### Exercise brief
Across all the entries, how many lines hold "phase"? Answer with that number and nothing else.
──────── Records supplied ────────
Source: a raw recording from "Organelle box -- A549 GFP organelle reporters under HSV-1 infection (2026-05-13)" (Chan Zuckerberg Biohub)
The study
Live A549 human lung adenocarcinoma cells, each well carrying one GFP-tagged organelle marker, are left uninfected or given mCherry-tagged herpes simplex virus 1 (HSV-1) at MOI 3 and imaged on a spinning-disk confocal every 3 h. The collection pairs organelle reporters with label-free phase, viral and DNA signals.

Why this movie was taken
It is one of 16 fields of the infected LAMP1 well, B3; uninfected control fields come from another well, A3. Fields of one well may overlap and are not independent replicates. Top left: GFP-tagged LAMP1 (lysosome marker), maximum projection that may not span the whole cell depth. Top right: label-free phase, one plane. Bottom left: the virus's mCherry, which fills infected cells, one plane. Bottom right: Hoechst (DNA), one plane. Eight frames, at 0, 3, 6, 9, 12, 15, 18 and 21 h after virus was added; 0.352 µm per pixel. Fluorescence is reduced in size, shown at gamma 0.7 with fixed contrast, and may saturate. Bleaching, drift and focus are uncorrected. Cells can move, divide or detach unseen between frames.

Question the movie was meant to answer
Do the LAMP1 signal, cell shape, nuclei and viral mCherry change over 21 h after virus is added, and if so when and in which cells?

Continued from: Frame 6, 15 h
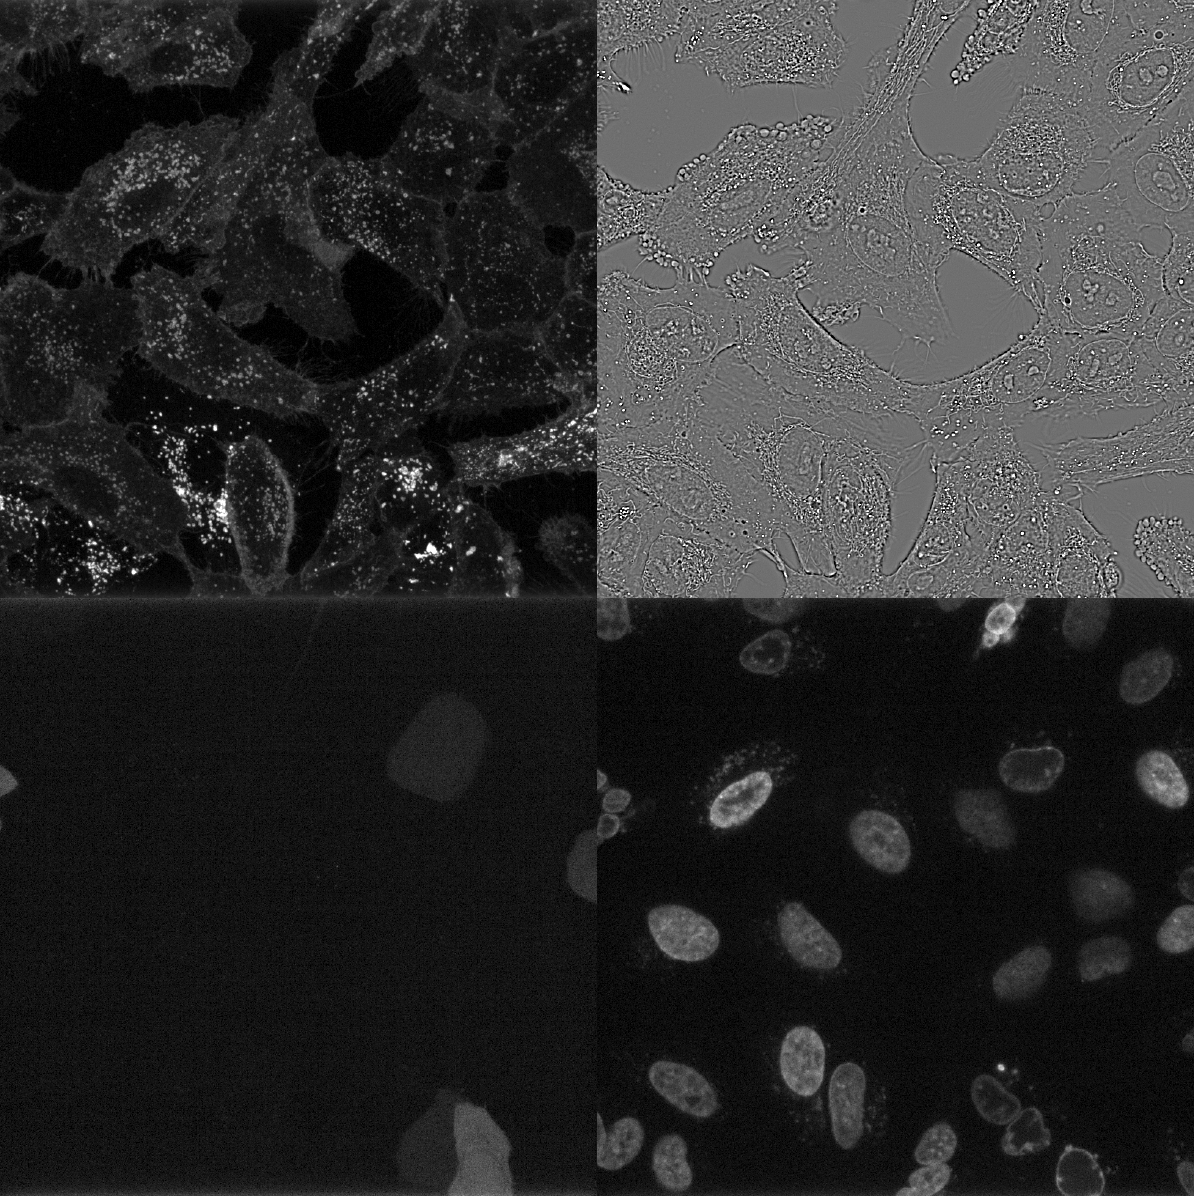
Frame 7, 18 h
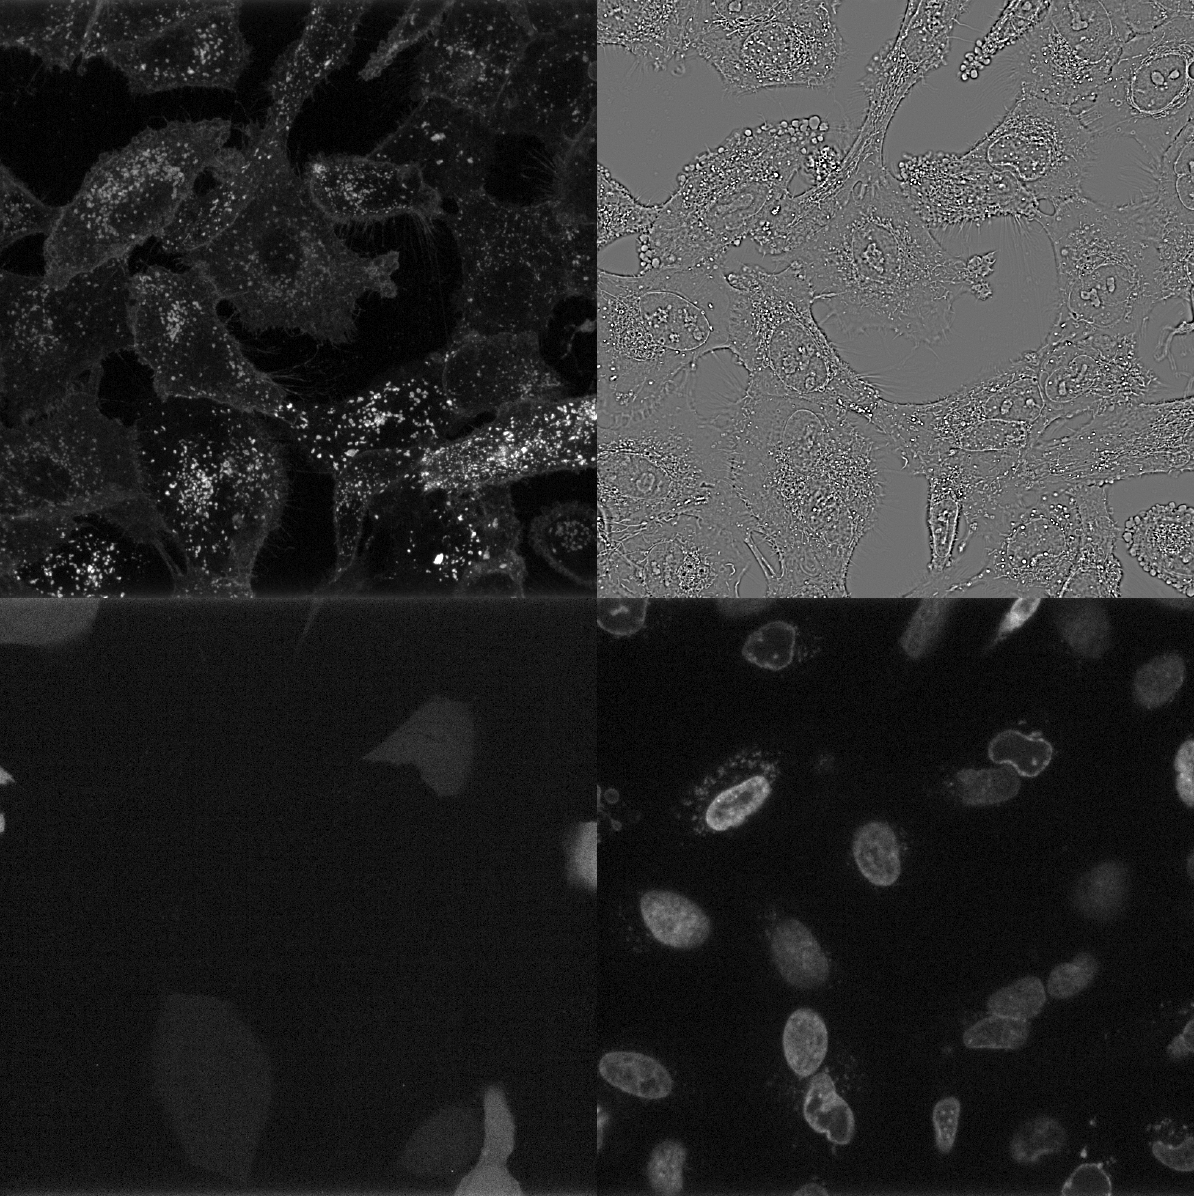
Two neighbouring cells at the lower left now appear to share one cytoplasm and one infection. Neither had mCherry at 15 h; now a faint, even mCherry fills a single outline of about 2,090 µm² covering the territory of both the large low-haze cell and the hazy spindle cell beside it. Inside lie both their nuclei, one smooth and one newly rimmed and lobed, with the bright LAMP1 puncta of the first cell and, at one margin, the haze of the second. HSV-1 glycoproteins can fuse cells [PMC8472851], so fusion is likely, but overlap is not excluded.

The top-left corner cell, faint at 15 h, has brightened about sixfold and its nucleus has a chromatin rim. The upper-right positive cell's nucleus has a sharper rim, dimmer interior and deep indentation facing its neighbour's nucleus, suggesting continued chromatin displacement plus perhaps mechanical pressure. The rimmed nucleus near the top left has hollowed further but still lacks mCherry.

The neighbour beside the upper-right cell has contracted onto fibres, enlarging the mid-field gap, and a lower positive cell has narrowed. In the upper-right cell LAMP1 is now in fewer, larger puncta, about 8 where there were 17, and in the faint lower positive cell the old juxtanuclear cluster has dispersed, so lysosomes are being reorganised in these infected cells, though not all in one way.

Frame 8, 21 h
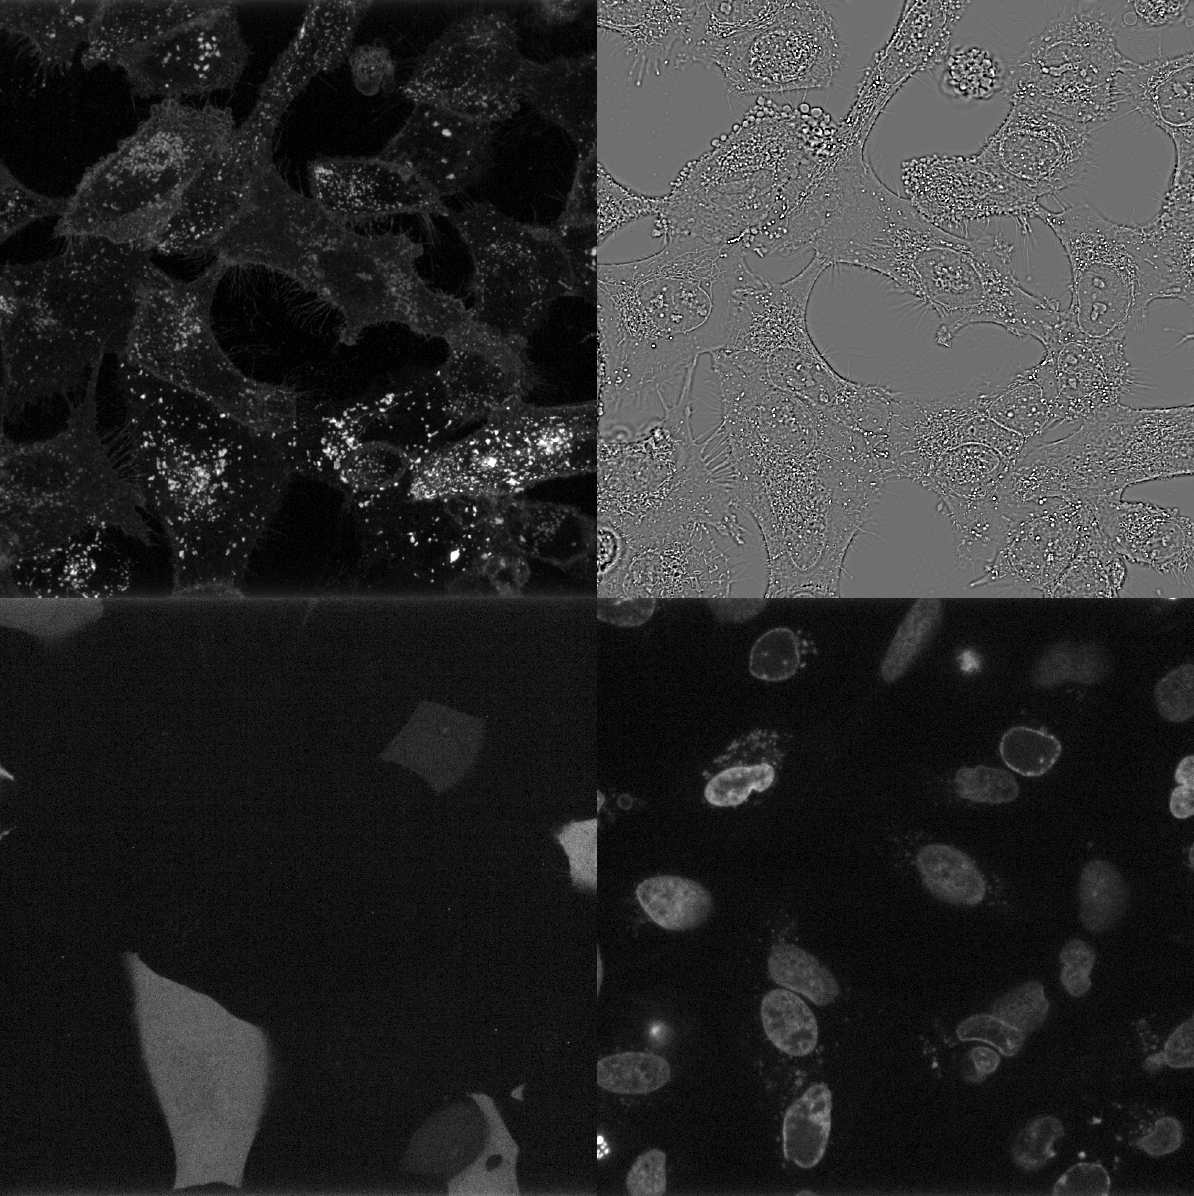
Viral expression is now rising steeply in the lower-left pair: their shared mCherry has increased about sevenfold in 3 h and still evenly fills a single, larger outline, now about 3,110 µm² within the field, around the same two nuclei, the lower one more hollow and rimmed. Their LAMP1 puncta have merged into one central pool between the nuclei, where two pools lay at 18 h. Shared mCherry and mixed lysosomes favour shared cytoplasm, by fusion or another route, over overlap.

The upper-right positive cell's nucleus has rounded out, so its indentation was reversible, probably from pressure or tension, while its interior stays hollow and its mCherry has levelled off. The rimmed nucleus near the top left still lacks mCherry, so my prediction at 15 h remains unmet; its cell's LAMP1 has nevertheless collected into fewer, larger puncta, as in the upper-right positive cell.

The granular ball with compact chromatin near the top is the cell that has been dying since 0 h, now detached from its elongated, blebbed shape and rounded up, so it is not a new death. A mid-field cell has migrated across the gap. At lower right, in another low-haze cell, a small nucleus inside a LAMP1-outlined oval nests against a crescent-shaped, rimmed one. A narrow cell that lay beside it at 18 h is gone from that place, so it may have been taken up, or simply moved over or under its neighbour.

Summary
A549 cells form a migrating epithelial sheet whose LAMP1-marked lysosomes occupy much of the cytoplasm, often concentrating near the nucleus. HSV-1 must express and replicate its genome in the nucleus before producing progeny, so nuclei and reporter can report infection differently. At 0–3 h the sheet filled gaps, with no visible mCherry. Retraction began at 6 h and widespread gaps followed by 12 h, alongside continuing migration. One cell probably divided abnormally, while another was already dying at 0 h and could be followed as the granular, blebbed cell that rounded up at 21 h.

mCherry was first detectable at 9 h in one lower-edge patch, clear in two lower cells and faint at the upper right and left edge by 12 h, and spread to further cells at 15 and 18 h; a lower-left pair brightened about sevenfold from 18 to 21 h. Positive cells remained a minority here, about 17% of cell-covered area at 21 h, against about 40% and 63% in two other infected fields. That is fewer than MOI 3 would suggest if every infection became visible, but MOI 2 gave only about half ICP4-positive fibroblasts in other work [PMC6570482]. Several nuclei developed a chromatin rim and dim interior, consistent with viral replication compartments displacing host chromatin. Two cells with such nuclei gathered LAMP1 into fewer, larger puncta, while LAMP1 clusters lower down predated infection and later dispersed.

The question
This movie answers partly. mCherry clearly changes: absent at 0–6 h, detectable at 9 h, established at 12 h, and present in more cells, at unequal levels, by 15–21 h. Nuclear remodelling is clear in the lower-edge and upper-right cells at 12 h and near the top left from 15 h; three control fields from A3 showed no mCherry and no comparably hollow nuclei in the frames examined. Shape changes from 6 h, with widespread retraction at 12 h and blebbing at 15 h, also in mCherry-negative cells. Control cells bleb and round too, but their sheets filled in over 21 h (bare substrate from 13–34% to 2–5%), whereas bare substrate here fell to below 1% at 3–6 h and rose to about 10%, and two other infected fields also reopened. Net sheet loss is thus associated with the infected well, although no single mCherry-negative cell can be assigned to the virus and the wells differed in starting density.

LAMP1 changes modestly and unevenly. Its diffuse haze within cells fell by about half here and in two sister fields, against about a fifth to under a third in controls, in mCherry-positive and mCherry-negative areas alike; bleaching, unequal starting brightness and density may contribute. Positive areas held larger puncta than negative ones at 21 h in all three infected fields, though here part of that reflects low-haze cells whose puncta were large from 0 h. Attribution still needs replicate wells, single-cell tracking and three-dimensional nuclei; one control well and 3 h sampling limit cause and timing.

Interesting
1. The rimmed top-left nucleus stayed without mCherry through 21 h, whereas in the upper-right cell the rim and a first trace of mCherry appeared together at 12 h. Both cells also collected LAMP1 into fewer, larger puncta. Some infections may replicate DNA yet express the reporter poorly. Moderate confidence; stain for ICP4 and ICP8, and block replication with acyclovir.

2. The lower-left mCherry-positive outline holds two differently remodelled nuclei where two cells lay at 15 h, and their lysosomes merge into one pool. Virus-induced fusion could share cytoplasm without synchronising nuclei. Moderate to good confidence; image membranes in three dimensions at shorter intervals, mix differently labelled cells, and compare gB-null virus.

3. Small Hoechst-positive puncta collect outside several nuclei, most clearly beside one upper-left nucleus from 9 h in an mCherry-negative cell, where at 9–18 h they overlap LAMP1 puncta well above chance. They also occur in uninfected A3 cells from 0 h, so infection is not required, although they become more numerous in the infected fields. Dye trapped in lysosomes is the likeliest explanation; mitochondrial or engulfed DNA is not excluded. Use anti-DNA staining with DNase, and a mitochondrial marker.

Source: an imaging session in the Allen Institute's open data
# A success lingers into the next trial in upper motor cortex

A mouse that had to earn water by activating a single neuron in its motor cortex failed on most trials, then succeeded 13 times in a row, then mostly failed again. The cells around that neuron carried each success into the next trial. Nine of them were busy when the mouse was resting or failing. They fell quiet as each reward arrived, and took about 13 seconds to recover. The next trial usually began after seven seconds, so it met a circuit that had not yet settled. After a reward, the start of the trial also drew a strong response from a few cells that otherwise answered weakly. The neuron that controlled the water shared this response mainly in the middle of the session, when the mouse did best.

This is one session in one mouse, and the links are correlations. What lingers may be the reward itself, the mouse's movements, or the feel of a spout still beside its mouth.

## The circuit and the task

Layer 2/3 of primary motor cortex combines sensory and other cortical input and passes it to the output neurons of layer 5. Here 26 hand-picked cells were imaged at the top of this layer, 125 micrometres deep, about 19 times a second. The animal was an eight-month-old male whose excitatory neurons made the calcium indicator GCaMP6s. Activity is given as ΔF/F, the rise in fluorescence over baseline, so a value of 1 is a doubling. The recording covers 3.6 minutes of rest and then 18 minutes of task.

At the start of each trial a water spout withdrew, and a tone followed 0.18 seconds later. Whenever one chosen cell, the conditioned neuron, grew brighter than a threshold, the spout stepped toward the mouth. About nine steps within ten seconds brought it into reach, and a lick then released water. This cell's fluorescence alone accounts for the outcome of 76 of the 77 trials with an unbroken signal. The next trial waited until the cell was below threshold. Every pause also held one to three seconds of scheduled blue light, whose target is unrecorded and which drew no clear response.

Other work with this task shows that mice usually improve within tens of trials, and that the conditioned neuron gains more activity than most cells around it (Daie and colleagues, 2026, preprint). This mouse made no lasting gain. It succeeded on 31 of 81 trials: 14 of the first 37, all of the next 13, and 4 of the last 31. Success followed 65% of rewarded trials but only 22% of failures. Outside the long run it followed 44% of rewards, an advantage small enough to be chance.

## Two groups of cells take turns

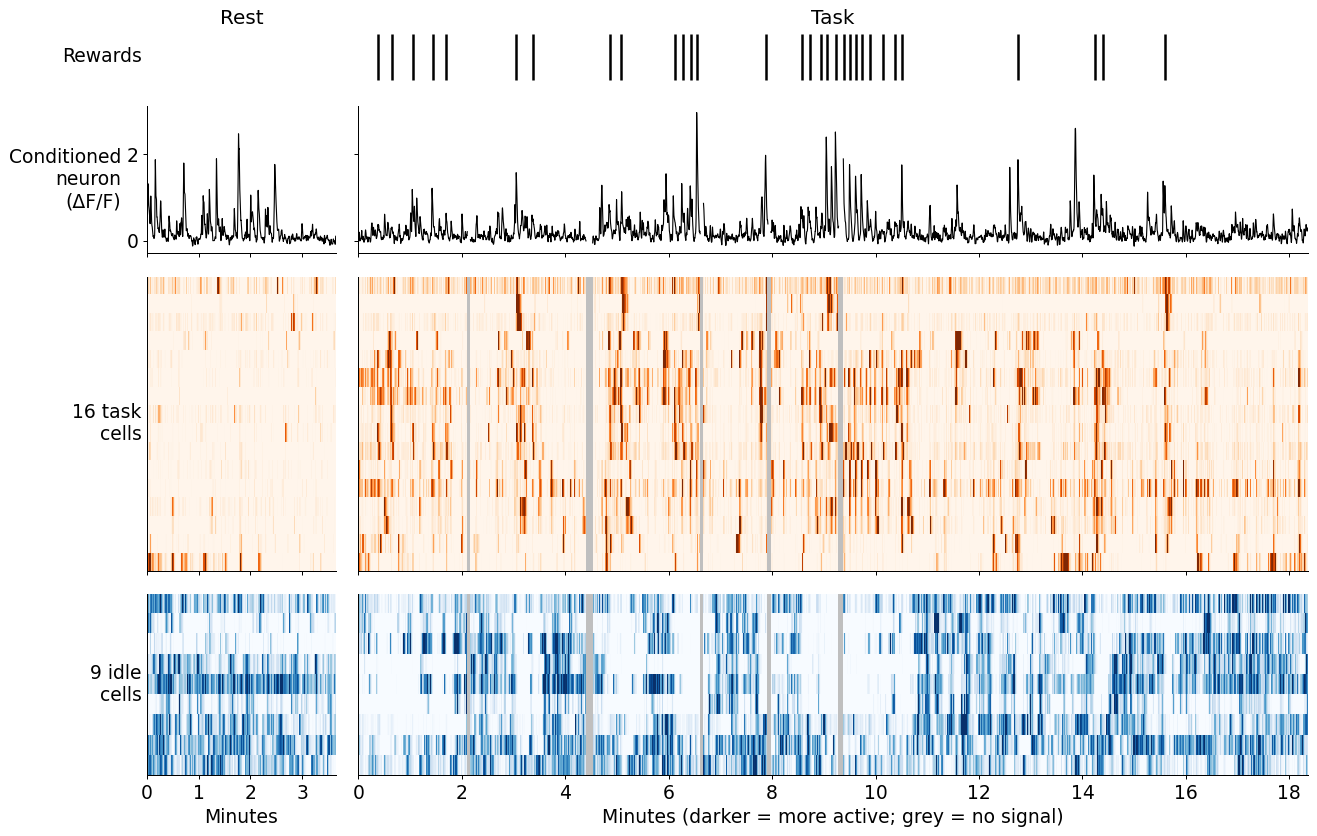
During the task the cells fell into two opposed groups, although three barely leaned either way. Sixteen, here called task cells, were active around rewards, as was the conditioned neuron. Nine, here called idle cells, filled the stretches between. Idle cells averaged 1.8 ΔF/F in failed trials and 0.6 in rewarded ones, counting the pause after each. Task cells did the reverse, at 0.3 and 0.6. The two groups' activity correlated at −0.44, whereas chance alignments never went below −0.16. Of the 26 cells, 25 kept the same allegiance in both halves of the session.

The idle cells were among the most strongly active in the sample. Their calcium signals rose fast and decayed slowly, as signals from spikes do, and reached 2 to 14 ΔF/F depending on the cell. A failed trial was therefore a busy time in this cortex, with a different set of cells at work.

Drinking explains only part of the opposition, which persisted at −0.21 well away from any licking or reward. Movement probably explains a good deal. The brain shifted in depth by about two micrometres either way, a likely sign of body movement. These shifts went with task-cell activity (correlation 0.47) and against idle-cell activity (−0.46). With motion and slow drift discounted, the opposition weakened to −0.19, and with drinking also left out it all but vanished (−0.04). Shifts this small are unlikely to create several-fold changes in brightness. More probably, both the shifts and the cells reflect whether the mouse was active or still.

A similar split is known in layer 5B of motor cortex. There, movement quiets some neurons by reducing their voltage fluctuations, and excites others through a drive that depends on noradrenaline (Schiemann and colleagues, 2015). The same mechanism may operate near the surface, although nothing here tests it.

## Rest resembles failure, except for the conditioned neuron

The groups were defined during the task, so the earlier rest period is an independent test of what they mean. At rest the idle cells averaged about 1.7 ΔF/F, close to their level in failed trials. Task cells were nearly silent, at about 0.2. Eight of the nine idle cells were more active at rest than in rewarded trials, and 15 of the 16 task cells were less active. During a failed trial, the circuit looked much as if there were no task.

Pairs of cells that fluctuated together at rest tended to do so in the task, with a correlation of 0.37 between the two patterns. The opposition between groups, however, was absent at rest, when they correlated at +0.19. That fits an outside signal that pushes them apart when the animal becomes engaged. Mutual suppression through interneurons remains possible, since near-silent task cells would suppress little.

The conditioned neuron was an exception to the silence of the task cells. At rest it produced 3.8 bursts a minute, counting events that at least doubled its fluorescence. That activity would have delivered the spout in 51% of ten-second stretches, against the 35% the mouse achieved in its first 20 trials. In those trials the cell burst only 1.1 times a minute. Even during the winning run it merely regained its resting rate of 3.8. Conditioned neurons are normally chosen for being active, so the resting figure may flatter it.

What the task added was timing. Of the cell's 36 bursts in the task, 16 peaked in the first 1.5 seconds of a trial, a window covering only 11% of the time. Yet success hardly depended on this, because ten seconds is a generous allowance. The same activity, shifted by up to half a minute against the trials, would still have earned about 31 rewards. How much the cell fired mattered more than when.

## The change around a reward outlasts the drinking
────────
### Response area
2